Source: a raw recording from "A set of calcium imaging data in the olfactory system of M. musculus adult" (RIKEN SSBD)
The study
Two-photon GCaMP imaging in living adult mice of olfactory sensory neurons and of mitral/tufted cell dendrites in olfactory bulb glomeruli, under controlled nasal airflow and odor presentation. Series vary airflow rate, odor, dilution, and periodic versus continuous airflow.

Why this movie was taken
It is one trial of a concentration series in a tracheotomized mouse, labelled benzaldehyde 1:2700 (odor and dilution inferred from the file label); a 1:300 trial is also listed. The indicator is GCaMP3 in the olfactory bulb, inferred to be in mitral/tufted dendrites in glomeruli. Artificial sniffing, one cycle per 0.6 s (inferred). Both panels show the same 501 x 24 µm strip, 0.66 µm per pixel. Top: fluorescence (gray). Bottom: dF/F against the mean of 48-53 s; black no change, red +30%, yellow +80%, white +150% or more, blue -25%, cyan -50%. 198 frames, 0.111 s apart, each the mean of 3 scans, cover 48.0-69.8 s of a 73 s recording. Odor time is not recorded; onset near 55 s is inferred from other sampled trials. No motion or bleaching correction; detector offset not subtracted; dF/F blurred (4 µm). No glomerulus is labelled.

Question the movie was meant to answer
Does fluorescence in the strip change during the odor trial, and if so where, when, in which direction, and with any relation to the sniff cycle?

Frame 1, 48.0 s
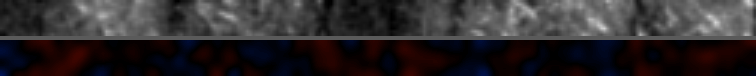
The strip most likely cuts across several olfactory bulb glomeruli, the neuropil balls where sensory axons from the nose contact mitral and tufted cell dendrites. Bright, streaky stretches roughly 80-140 µm wide alternate with dimmer gaps, as expected for GCaMP3-filled dendritic tufts separated by unlabelled periglomerular cells, glia or vessels, though no glomerulus boundary is marked.

In other work, sensory neurons expressing one odorant receptor type converge on one or a few glomeruli, so an odor drives a particular subset. Their glutamate depolarizes the tufts, calcium enters and GCaMP3 brightens. Periglomerular and other inhibitory interneurons can instead suppress tonic firing and lower calcium. Because the mouse is tracheotomized, nasal airflow is separated from breathing, and artificial sniffs (inferred at 0.6 s) can pace input, partly through mechanosensitive sensory neurons. GCaMP3's slow decay would blunt this rhythm. The trial asks which dendrites respond to dilute benzaldehyde, and in which direction.

For now the network appears to be at rest, before the inferred odor onset. The tufts show only faint, intermingled rises and dips against baseline, with no whole glomerulus standing out. Noise, slight movement or spontaneous, sniff-driven activity could each produce this; one frame cannot separate them. Resting brightness reflects indicator amount as well as calcium, so brighter tufts need not be more active.

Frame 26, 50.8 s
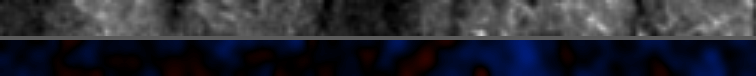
Before any odor is expected, tufts in one patch are already active, and half of them pulse at the artificial sniff rate. The patch is about 120 µm wide, lying between narrow dark gaps beyond the broad dim stretch. In the half nearer the dim stretch, calcium peaks near 48.7, 49.3, 49.9 and 50.5 s, at roughly 5-10% above baseline, and dips by up to about 15% between peaks.

That 0.6 s spacing matches the inferred airflow cycle, so airflow is probably exciting the sensory axons feeding these tufts. In other work, mitral and tufted cells lock to the sniff rhythm without odor [PMC7378796]. The dendrites hold their places, so sideways movement is an unlikely cause.

The other half behaves differently. It brightens alone at 49.7-49.8 s, by about 13% overall and nearly 20% at its strongest, while the near half is at or below baseline. Both are up at 49.9 s, and by 50.3 s both have slipped slightly below. This looks like a spontaneous burst in a second, adjoining glomerulus; external tufted cells, dendritic glutamate and gap junctions could synchronize it. Tufts beyond both gaps do not rise, which argues against a field-wide brightness change. Because this activity falls within the baseline window, weak dips need not mean inhibition.

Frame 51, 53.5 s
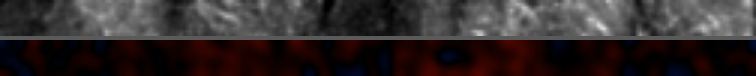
The two halves of the patch keep separate rhythms, so they are probably two adjoining glomeruli. The half nearer the broad dim stretch continues its fast cycle, rising by roughly 5-10% at 51.2 and 51.7 s, peaking more weakly near 52.3 and 52.9 s, and rising again at 53.5 s. Between these peaks it falls to about 10% below baseline. This spacing is again close to the 0.6 s airflow cycle, which makes sniff-paced input the likely drive before any odor.

Its neighbour does not follow that cycle. It sits about 5-9% low for most of 51.0-52.1 s, then stays 3-8% high from 52.3 to 52.9 s while the near half completes another trough. Opposite signs across a border that stays in place argue against a shared illumination change and suggest separate synchronized networks, each with its own sensory input. The neighbour's slower swings may be spontaneous.

The tufts across the dim stretch pulse weakly at the same 0.6 s spacing, most clearly at 51.7-51.9 s, when they reach about 10%. Common airflow drive could explain why they rise with the near half. All this precedes the inferred odor onset, so it sets the range that any odor response must exceed.

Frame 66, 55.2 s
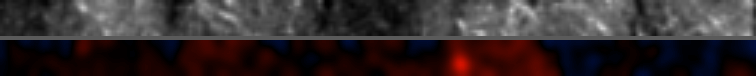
The near glomerulus, just beyond the broad dim stretch, continues its airflow-paced pulsing as the inferred odor onset approaches. It peaks at about 5-9% near 53.5, 54.1 and 55.2 s, with only a faint peak near 54.75 s, and its troughs reach about 12% below baseline at 55.0 s. Its neighbour stays flat or slightly low. Falls within 0.2-0.3 s are compatible with GCaMP3, whose half-decay after a spike train was about 0.19 s in cortical slices [PMC3465963], so they need no tissue movement.

At the near glomerulus's edge, beside the narrow gap, a structure about 10 µm wide brightens by up to roughly 20-25% at 55.2 s, more than the tufts around it. It could be a juxtaglomerular cell body or a dendrite of a bursting tufted cell; nearby landmarks hold still, though a shift in depth is not excluded. Its lead may mark the first odor-driven input, but one frame cannot show that.

The broad dim stretch brightens alone by about 10% at 54.8-54.9 s, so it probably contains weakly labelled or out-of-focus dendrites and is not merely an unlabelled gap. None of these rises clearly outlasts spontaneous activity.

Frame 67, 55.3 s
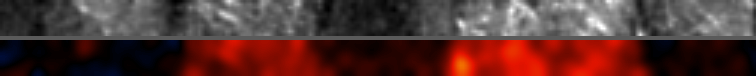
Benzaldehyde has probably begun to drive a subset of glomeruli. Within one 0.11 s step, three groups of dendrites gain calcium almost together. Averaged over each group, the tufts across the broad dim stretch rise from about 3% to 17%, the near glomerulus from about 9% to 28%, and its neighbour from baseline to about 22%. Raw fluorescence brightens too, with the dendritic pattern holding its place.

The rise stops at the narrow gaps, and the outermost tufts on both sides stay near baseline. This selectivity argues against a shared illumination change and fits glomerulus-specific receptor input, with glutamate from sensory axons depolarizing the tufts. The dim stretch gains only weakly, perhaps from sparse or out-of-focus dendrites. The small structure at the near glomerulus's edge is the brightest site, at roughly 45%, consistent with a strongly active cell or dendrite.

The neighbour's joining in does not undo the two-glomerulus reading, since both could receive input. The near glomerulus's rise comes when its next airflow-paced peak is due, but it is more than twice any earlier peak. The neighbour and the tufts across the dim stretch also exceed their earlier range. One frame cannot exclude a large sniff-driven burst; persistence would decide.

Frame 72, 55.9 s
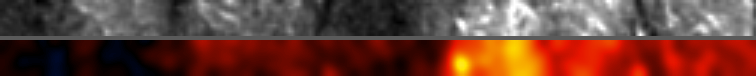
The responding glomeruli now peak in sequence, which strengthens the two-glomerulus reading. The tufts across the broad dim stretch reach about 35% at 55.4-55.5 s and fall to about 13% by 55.9 s. The neighbour peaks at 55.5 s, at about 55% overall and 75% at its strongest, then drops to about 30%. Meanwhile the near glomerulus sags to about 20% at 55.6 s and surges again to nearly 60% at 55.9 s. The dendritic pattern holds its place, so movement alone is unlikely.

The tufts past the far gap, flat until 55.6 s, climb to about 20% by 55.9 s, so their earlier quiet was delay, not lack of response. The opposite outermost tufts remain near baseline.

In other work, glomeruli respond to one odor with different latencies and sniff phases, reflecting receptor affinity, odor access and local inhibition; that is probably happening here. The near glomerulus's two surges keep the 0.6 s spacing it already had before the odor, so the odor appears to enlarge an airflow-paced response in place of starting a new rhythm.

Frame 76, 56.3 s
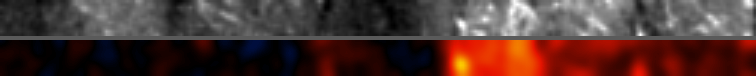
The near glomerulus now holds its calcium response while the others let go, so the odor drive is probably strongest or most sustained there. Its dendrites peak near 56.0 s, at roughly 63% overall and about 70% along the border with the neighbour, and remain at about 40% at 56.2-56.3 s. They have stayed above baseline for about a second, longer than any earlier spontaneous rise. The small structure at its edge remains among the brightest sites.

The tufts past the far gap fall from about 22% at 55.9 s to 10% by 56.3 s. The neighbour holds near 25% until 56.2 s, drops to about 15% at 56.3 s, and exposes the sharp border between the two glomeruli. Across the dim stretch, the tufts return to baseline.

Weaker receptor input between sniffs, perhaps with interneuron inhibition, could produce these falls. The neighbour loses about a third of its signal in 0.11 s, which GCaMP3 can follow if input simply stops, given its half-decay of about 0.19 s in cortical slices [PMC3465963]. The near glomerulus's peak and trough fall where its earlier 0.6 s rhythm predicts, so sniff-paced excitation probably rides on the sustained drive.

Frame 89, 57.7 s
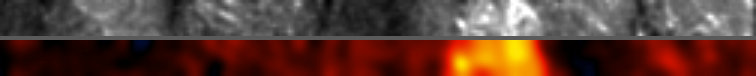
The near glomerulus now keeps a sustained calcium plateau with a sniff rhythm on top, so its tufts are probably being re-excited with each airflow cycle before calcium clears. It peaks near 56.5, 57.1 and 57.7 s, at about 60-70% overall and 70-80% along the neighbour's border, and never falls below about 35-40% between. With the surges at 55.4 and 56.0 s, this makes five odor-period rises about 0.6 s apart, in step with the weaker rhythm seen before onset. The swing is now more than twice as large, so odor and airflow probably combine on the same sensory input.

The neighbour instead drops almost to baseline by about 56.6-56.8 s and then stays within about 10%, with no clear 0.6 s rhythm. Its brief response probably reflects receptor adaptation or interneuron inhibition; its local dips are too small to establish suppression.

The tufts past the far gap keep a rhythm of about 5-20%, in phase with the near glomerulus. Shared airflow drive fits. Sideways movement is too small to explain it, since dendrites hold their places and the neighbour lying between the two groups does not ripple. The dim stretch has also risen to about 10-14%, pulsing in the same rhythm, a weak but lasting gain. Tufts across it stay near their spontaneous range.

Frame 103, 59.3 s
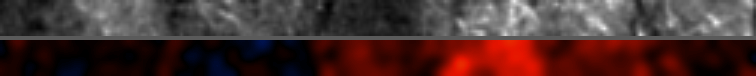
The near glomerulus is slowly losing its calcium plateau while its rhythm continues, so calcium now clears further between airflow cycles. Its peaks ease only from about 61% at 57.7 s to 55% at 58.3 s and 51% at 59.0 s, while the troughs deepen from about 35% at 57.4 s to 31%, 26% and then 25% at 59.3 s. The low at 59.3 s is therefore one more trough and not a collapse. The small structure at its edge declines in parallel, as if sharing the same input.

Receptor adaptation, weaker transmitter release or growing interneuron inhibition could cause this slow decline. In other work, weaker glomerular responses after prolonged odor trace mainly to the sensory neurons [PMC4585128], though with much longer exposure than this. Bleaching is unlikely because the other tufts do not decline similarly.

The neighbour rises from baseline at 58.5 s to about 17% at 59.0 s, then eases to about 11% at 59.3 s. Relief from inhibition is possible, but this barely exceeds its spontaneous range. The tufts past the far gap still pulse at about 5-15%. The dim stretch holds a weak gain of about 8-18% with the same rhythm, while the tufts across it rise to about 14% at 57.8-58.0 s, then settle around baseline.

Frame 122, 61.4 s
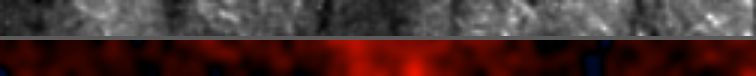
The near glomerulus has now returned nearly to baseline because an expected airflow-paced surge has failed, so its odor drive has probably ended. Its tufts still surge to about 49% at 59.5 s, 43% at 60.2 s and 46% at 60.7 s, keeping the 0.6 s spacing, with troughs of about 20%. The next surge was due near 61.3 s. Instead calcium stays near 20% at 61.1-61.2 s and drains to about 8% by 61.4 s, and the edge structure falls with it.

Odor ending, about 6 s after the response began, is the likelier cause, since adaptation would be expected to shrink the surges gradually and these were still large. The 1:300 trial of the same strip also begins its steady fall just after 61 s, which fits a shared end of odor delivery, although its time is not recorded. Loss of more than half the signal over about 0.3 s is compatible with GCaMP3 decay.

The dim stretch rises from about 8% to 17% as the near glomerulus empties, so its signal is not simply spillover; sparse or out-of-focus dendrites with their own input could explain it. The neighbour shows a small rise of about 13% at 61.1 s and stays within its spontaneous range.

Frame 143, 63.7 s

:::::

Directions:
Write out each line above with the word "local".

Answer section:
In other work, glomeruli respond to one odor with different latencies and sniff phases, reflecting receptor affinity, odor access and local inhibition; that is probably happening here. The near glomerulus's two surges keep the 0.6 s spacing it already had before the odor, so the odor appears to enlarge an airflow-paced response in place of starting a new rhythm.
The neighbour instead drops almost to baseline by about 56.6-56.8 s and then stays within about 10%, with no clear 0.6 s rhythm. Its brief response probably reflects receptor adaptation or interneuron inhibition; its local dips are too small to establish suppression.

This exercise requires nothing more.